Тот стремглав нырнул в люк, извлек из бронированного чрева сверкающую саблю — настоящий турецкий кавалерийский клинок. Когда ротный схватил оружие, офицеры отшатнулись — «килидж» со свистом очертил круг над головой Темиргалиева. Старший лейтенант на всякий случай поспешно перевернул спаренный магазин автомата — «медвежатник» против «килиджа» явно не тянул.
Однако сабля предназначалась не для того, чтобы продолжить поединок. Приблизившись к пленному Мирзо, о котором в пылу потасовки все забыли, Темиргалиев сделал короткий замах и стремительным движением от плеча разрубил пленного пополам… Хрип мгновенно умершего «духа» и сдавленный вскрик одного из бойцов — вот и все, расслышанное окружающими.
Удар был нанесен совершенно профессионально. Рассечь одним движением человека на две полярно одинаковые половинки, от маковки до яиц, — на это способен только опытный кавалерист или… или палач, в котором не оставалось ничего человеческого.
Хантер обернулся — на лицах свидетелей гадкой сцены не было удивления. Надо полагать, Темиргалиев уже не раз позволял себе в их присутствии такие «демонстрации». Однако никто не выразил и одобрения.
— Заводи! — скомандовал капитан механику-водителю, вытирая клинок о труп. — Едем на «Грозный»… А ты, — обратился к заместителю, усаживаясь на броню, — готовься.
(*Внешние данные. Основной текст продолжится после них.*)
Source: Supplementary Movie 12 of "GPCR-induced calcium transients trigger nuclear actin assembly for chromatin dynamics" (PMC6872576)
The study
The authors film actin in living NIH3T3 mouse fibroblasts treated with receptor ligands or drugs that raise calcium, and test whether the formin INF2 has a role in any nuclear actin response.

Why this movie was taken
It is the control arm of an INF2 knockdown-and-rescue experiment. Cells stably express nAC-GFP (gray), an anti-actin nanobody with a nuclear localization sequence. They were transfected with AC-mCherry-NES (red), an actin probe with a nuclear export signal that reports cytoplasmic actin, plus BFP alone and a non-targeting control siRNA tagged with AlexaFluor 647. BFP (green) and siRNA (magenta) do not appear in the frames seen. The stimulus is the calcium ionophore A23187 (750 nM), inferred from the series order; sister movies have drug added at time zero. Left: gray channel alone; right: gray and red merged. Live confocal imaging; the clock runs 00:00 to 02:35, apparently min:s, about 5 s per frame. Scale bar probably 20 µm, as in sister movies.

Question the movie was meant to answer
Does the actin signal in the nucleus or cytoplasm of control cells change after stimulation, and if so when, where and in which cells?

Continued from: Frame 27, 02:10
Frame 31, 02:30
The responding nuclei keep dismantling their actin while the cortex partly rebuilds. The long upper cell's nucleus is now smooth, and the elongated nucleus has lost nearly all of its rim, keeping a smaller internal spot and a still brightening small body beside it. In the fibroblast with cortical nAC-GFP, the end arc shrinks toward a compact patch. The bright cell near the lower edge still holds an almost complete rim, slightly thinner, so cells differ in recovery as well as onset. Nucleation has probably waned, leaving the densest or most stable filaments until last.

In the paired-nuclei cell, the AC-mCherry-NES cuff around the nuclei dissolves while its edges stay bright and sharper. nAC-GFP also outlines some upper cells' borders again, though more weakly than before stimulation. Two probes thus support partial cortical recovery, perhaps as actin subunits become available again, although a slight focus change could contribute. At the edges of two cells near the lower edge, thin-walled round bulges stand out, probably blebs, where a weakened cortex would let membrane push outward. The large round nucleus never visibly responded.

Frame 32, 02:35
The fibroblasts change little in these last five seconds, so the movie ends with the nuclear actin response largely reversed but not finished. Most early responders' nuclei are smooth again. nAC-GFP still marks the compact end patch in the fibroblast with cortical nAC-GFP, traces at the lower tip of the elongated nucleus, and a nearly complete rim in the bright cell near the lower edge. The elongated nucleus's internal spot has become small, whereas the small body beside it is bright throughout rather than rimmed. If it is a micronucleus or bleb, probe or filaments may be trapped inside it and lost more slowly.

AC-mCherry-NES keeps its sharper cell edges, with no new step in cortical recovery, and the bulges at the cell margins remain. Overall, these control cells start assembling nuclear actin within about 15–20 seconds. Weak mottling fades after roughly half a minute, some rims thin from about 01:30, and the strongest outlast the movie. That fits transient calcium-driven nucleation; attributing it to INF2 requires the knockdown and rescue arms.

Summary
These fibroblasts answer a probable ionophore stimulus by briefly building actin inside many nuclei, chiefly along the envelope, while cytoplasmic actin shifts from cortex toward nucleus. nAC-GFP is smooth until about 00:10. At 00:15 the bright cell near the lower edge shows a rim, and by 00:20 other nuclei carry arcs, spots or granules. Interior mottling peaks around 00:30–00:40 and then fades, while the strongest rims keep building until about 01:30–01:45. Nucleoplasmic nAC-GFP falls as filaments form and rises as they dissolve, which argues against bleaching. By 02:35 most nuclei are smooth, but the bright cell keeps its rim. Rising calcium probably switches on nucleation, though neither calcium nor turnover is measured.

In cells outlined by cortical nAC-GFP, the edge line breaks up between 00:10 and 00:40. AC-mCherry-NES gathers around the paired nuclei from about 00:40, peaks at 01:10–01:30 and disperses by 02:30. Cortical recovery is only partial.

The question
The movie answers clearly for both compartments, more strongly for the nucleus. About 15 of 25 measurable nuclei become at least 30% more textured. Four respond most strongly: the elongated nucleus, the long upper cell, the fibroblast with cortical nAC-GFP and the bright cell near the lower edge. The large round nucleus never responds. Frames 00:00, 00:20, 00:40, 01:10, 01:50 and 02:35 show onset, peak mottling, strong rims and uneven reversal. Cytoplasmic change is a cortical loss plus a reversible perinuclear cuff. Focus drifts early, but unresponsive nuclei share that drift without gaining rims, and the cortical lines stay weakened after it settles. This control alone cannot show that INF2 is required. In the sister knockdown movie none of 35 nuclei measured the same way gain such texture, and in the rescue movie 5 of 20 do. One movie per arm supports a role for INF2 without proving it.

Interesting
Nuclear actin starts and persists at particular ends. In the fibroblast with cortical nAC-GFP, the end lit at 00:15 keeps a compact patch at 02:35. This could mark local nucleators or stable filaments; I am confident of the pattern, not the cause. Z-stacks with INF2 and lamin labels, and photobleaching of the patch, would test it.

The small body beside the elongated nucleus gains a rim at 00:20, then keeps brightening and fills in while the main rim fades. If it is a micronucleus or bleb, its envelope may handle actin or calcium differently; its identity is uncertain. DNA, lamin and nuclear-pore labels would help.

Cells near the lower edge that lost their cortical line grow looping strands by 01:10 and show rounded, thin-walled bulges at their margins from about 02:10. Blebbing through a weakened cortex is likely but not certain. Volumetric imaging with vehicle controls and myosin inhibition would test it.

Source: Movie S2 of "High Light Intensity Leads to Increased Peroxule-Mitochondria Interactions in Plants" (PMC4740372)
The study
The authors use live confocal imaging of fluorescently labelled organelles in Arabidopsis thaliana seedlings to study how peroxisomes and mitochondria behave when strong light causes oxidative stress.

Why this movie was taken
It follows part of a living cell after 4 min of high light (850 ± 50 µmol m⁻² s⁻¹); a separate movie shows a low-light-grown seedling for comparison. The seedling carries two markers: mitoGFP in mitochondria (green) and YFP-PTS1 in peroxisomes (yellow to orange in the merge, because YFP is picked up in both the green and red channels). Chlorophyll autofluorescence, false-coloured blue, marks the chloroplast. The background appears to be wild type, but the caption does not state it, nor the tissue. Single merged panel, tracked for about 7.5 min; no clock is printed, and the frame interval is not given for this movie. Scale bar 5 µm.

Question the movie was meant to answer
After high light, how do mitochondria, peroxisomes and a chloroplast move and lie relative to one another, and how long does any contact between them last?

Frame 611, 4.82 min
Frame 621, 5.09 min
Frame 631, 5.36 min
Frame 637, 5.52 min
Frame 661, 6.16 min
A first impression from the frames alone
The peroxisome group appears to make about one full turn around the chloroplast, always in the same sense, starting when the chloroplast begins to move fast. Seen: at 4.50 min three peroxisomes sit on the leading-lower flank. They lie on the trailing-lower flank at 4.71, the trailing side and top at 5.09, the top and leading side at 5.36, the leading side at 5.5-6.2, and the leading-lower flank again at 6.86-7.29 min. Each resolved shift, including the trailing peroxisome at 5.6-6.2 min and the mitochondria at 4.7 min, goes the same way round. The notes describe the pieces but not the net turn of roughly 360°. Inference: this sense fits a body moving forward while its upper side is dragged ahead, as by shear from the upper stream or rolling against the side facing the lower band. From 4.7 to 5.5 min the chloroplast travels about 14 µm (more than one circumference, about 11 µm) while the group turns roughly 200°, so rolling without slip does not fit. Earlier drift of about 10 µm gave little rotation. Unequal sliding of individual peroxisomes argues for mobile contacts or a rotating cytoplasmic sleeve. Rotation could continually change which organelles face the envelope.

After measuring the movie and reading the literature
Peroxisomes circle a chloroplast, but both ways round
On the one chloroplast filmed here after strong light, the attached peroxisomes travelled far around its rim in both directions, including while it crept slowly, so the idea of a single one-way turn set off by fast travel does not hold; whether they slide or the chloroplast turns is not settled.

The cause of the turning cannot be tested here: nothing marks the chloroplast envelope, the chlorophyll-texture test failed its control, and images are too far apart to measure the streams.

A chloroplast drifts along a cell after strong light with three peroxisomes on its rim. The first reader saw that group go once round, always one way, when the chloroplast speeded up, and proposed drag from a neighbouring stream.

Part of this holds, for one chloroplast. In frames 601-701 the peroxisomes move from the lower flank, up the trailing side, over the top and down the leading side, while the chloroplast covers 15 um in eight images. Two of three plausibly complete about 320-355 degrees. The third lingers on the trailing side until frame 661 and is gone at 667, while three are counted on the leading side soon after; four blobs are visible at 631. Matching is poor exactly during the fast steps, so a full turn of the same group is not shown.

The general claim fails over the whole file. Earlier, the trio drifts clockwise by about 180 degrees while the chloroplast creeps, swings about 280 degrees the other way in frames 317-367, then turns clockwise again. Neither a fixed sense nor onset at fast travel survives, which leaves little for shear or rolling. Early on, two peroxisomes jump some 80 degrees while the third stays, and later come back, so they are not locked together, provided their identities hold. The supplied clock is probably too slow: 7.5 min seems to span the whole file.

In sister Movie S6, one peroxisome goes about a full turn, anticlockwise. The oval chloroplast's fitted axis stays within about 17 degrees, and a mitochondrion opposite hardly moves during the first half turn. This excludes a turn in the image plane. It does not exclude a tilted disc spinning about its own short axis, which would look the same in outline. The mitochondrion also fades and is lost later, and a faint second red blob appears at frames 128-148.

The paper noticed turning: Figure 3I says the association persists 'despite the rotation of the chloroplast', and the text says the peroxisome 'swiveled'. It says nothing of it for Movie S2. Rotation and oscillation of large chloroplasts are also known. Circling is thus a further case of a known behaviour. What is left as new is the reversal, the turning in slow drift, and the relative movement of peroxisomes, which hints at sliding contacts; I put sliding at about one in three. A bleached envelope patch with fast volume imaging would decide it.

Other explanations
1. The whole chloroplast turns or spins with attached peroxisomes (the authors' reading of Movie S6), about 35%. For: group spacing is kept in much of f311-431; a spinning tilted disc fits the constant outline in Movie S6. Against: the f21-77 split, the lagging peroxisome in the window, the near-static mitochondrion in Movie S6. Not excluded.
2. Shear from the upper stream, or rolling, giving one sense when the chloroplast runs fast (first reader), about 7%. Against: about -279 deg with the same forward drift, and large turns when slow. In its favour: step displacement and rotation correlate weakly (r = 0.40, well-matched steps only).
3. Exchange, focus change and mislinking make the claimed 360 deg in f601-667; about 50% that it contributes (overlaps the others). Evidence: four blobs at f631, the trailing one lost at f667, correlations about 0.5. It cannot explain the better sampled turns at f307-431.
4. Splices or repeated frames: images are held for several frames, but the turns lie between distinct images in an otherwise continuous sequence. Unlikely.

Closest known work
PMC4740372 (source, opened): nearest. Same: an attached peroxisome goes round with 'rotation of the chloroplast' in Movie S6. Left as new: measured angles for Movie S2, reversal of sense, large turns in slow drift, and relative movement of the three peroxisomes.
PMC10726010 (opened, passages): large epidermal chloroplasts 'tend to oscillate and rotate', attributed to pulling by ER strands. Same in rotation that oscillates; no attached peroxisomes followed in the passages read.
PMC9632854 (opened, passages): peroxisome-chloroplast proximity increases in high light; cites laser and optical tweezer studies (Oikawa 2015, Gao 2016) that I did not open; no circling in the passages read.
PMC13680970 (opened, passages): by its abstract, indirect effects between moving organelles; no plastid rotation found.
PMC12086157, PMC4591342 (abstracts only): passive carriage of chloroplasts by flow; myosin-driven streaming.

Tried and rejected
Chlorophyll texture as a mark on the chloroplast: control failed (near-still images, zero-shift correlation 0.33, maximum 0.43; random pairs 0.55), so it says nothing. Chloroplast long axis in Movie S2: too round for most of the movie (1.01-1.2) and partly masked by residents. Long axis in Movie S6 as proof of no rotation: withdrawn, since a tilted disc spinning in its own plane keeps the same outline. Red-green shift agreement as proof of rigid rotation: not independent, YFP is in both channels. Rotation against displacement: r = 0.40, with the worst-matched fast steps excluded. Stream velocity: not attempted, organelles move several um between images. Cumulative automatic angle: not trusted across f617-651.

В ближайшее время сменишь меня на «точке». Я сюда переберусь, а ты — на «Грозный»! Посмотрим, что ты там настроишь, строитель, мать твою!..
Оба бэтээра взревели и покатили в ночь, прорезая глухую тьму вспышками фар.
— Ну ты даешь, Александр Николаевич! — приблизился старший лейтенант Старов, ротный авторитет. — Вообще-то, давно пора его на место поставить! — Он сплюнул вслед удаляющейся паре боевых машин. — Хотя, — взводный понизил голос и придвинулся к Сашкиному уху, — у меня такое впечатление, что с нашим Рустамчиком что-то произошло. Раньше он никогда не поднимал руку ни на офицеров, ни на прапорщиков. Орать, оскорблять — это да, бывало. Не то допился до «белки», не то пора уже ему на замену. Он ведь в Афгане уже больше двух лет…
— Не знаю я, в чем тут дело, — отрубил Хантер, — зато другое знаю точно. Хватит нам тут сидеть, как жабы на болоте. Пора с этим кончать, как и с «договорняками» темиргалиевскими. Начинаем воевать, засиделись!